Смерть и воскрешение А.М. Бутова (Происшествие на Новом кладбище) | страница 65
Ветер усиливался, швыряя занавеску, и блики колебались все быстрее, заманивая в светлую пустоту. Бутов распахнул окно, и пчела вылетела уверенно и прямо.
Тени и световые пятна, так похожие на цветы, но при этом до удивительности даже неживые, качались вместе с порывами ветра, без устали колеблющего занавеску. И его «часы заведены».
Он подумал: неужели именно Ира завела их?
Она, никто иной. Она и Серый.
Почему-то он был уверен в том, что всех, кого забирали, — расстреливают; ведь они исчезают, а полное исчезновение возможно только в смерти. Тот неизвестный солдатик специальной службы, что выстрелит ему в затылок, лишь завершит начатое не им. К воображаемому солдатику он не чувствовал ничего. Не было даже страха перед ним. Служба. Отслужит — и домой, обзаведется женой, детьми, хозяйством. Туда, как говорят, отбирают людей прежде всего исполнительных, а человек исполнительный — в других обстоятельствах хороший семьянин. Солдатик ни при чем — часы завела Ира.
В какой-то старой книге Бутов прочитал: «Нет подлее предательства, чем если предаешь любимого».
Так разве Ира любила?
Однокурсники называли ее — «королевственная девчонка».
Он стоял спиной к Ире, но воображению она виделась яснее и реальнее, чем когда-либо прежде.
Его вдруг охватило сумасшедшее и подлое желание — что оно было именно сумасшедшим и подлым, Бутов разобрался не сразу, — унизить ее, отомстить.

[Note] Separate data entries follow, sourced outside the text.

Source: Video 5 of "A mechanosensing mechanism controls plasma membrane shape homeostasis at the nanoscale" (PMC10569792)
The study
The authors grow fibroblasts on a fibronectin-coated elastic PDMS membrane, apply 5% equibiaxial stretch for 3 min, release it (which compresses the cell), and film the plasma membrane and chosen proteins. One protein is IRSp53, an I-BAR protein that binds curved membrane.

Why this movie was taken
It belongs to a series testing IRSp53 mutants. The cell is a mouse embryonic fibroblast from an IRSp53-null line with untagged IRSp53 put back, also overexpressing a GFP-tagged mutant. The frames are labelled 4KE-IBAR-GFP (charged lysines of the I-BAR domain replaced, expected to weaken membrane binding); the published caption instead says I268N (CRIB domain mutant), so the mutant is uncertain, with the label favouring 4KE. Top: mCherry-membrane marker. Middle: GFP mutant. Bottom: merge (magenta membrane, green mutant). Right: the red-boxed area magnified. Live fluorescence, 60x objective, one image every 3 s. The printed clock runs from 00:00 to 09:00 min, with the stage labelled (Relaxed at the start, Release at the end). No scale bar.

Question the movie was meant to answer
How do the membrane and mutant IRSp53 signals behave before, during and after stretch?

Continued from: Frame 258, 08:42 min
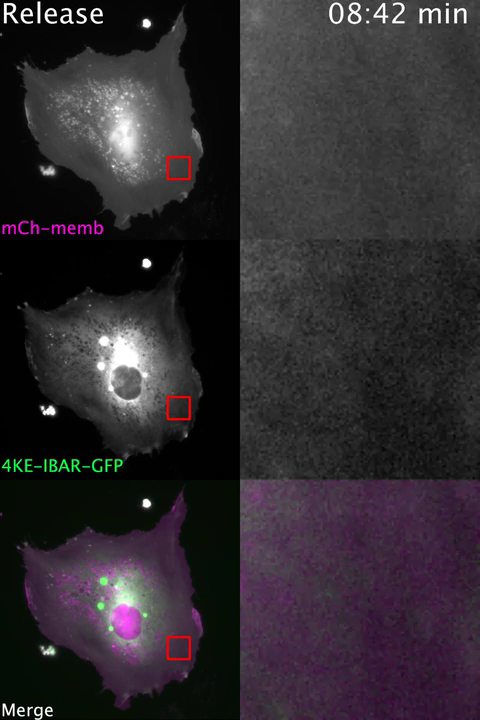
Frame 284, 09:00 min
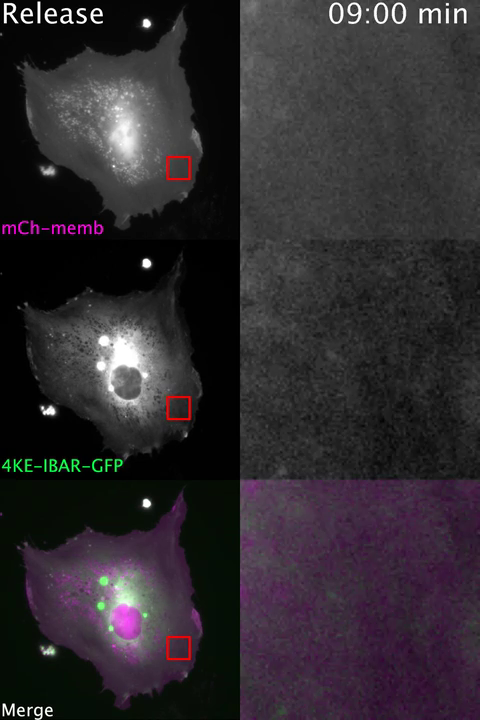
The fibroblast has settled back into a relaxed state, with its compression surplus no longer stored as folds on the flat surface. Membrane spots there, about three minutes after release, are as few as under stretch and slightly fewer than at rest. For these last 18 s the membrane in the magnified area stays even apart from one faint, mutant-free spot on the nuclear side, probably an endosome. The cell outline and the broad ruffles on the bulging and opposite margins hardly change.

The mutant is again arranged much as it was at rest. Most is cytosolic, but its brightest edge spots once more reach about 2.5 times the level of the adjoining cytoplasm, in the ruffles and at cell corners. Its edge recruitment was therefore only interrupted by the cycle. In the magnified area, one small mutant spot on the nuclear side stays in place without matching membrane signal. It could be a small aggregate or mutant held by cortical partners; it does not show binding to a fold.

Overall, the folds were transient and the mutant was enriched at several of them, so the mutation does not abolish that association. Untagged wild-type IRSp53, which could carry the mutant as a partner, limits what this cell can show about the I-BAR charges.

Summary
A fibroblast must match its plasma membrane to its substrate, flattening reserves under stretch and storing surplus on release. Until 02:00 this cell rested, with ruffled edges and one persistent membrane structure in the magnified area. The mutant was mainly cytosolic but also concentrated in bright spots along the margin. By 03:00 stretch had widened the interior by about 5% and 4% and the outline area by only 4%. Most edge ruffles and their mutant had vanished, and that structure had nearly gone, probably flattened. The last mutant-rich folds at the margin faded by 05:00.

At 06:00 release had compressed the cell to 4% below its resting area, and membrane spots dotted its surface, roughly 10 becoming 90 on flat regions, most probably small buds. The mutant was raised at several. Its apparent loss at 06:09 was mostly defocus, since spots returned by 06:12. The cell respread to its resting area by about 07:15, while folds disappeared individually: smaller ones by about 06:33, the strongest by about 07:45, and the last near 08:03, apart from faint spots at 08:27. Flattening is likeliest, but internalisation is possible. Ruffles returned from about 06:48 and on the opposite margin from 07:57. By 09:00 the flat membrane was nearly even and mutant again marked the edge.

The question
The movie answers this largely. The membrane response is clear: nearly smooth at rest, smoother under stretch (04:00), dotted with folds on release (06:00–06:15), then smooth again (09:00). The mutant is mostly cytosolic. It leaves the edge under stretch, gathers unevenly at folds on release, stays at the lower fold until about 07:36, and regains its resting edge level by 09:00. The 06:09 frame should not count as mutant loss. The mutant is most likely 4KE, because another movie of the series carries the I268N label and the captions appear shifted by one. Its association with folds is therefore not abolished. At release its signal at folds, relative to membrane, is no lower than that of wild type in the companion movie and well above that of the cell labelled I268N. That comparison rests on one cell each, few wild-type folds and different backgrounds. Untagged wild-type IRSp53, overexpression and cytosol filling buds still prevent a verdict on the I-BAR charges.

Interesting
Folds carry different amounts of mutant for their membrane signal; at 07:24 the lower fold carries more than the brighter fold nearer the edge. At the nearby ruffle, mutant rises only about a minute after membrane does. Folds and ruffles may differ in age, neck shape or actin content. Confidence is moderate, limited by focus and weak signal. Ratio imaging against cytosolic fluorescent protein, in cells lacking wild-type IRSp53, with an actin marker and electron microscopy, would test this.

Neighbouring folds disappear at different times over about two minutes, a duration close to the active, actin-dependent resorption reported in similar cells (PMC4490354). The asynchrony suggests local control, but the cell also respreads by about 4% during the first minute or so, which may use part of the surplus. I am fairly confident of both observations, less so of flattening. Tracking many folds while blocking actin assembly or endocytosis, with an extracellular dye quench to detect internalised buds, would separate mechanisms.

The cell restores its area and edge mutant but not its exact starting surface: the resting structure has not re-formed by 09:00, and ruffling concentrates on particular margins. The stretch cycle may reset reserves or redirect Rac activity. Confidence is low from one cell without an unstretched control; repeated cycles with Rac and membrane-tension sensors could test it.

Тут было и просто плотское влечение.
И еще он чувствовал право на нее, потому что она его так властно притянула к себе — там, в консерватории; казалось — на всю жизнь.
И право на нее, оттого что «вся жизнь» непременно окончится нынешней ночью; уже выписывается где-то ордер — это он знал. Окончится только потому, что она крикнула: «ты должен разоружиться» — и указала всем: вот враг, — навела на него неподвижный взгляд Серого. Те несколько шагов, пока Бутов шел к Ире, все это соединилось в одно — сильнее воли и сознания.
Ира стояла молча. Она попыталась что-то сказать, но не смогла: губы дрожали, голос не слушался. Она стояла со сведенными плечами и опущенными руками. Он резким движением сорвал с нее кофточку; пуговки оторвались и с дробным стуком упали на пол; словно налетел и пронесся мимо мгновенный град. Рванул рубашку так, что бретельки порвались и соскользнули с плеч, положил руки на смуглые груди с бледно-розовыми сосками и сжал.
Ему вдруг резко как-то, словно толчок в сердце, вспомнилось: Р. говорил, что человек и нелюдь отделяются одной мерой — способен ли ты ради справедливости выдержать пытки, голод, и способен ли сам пытать.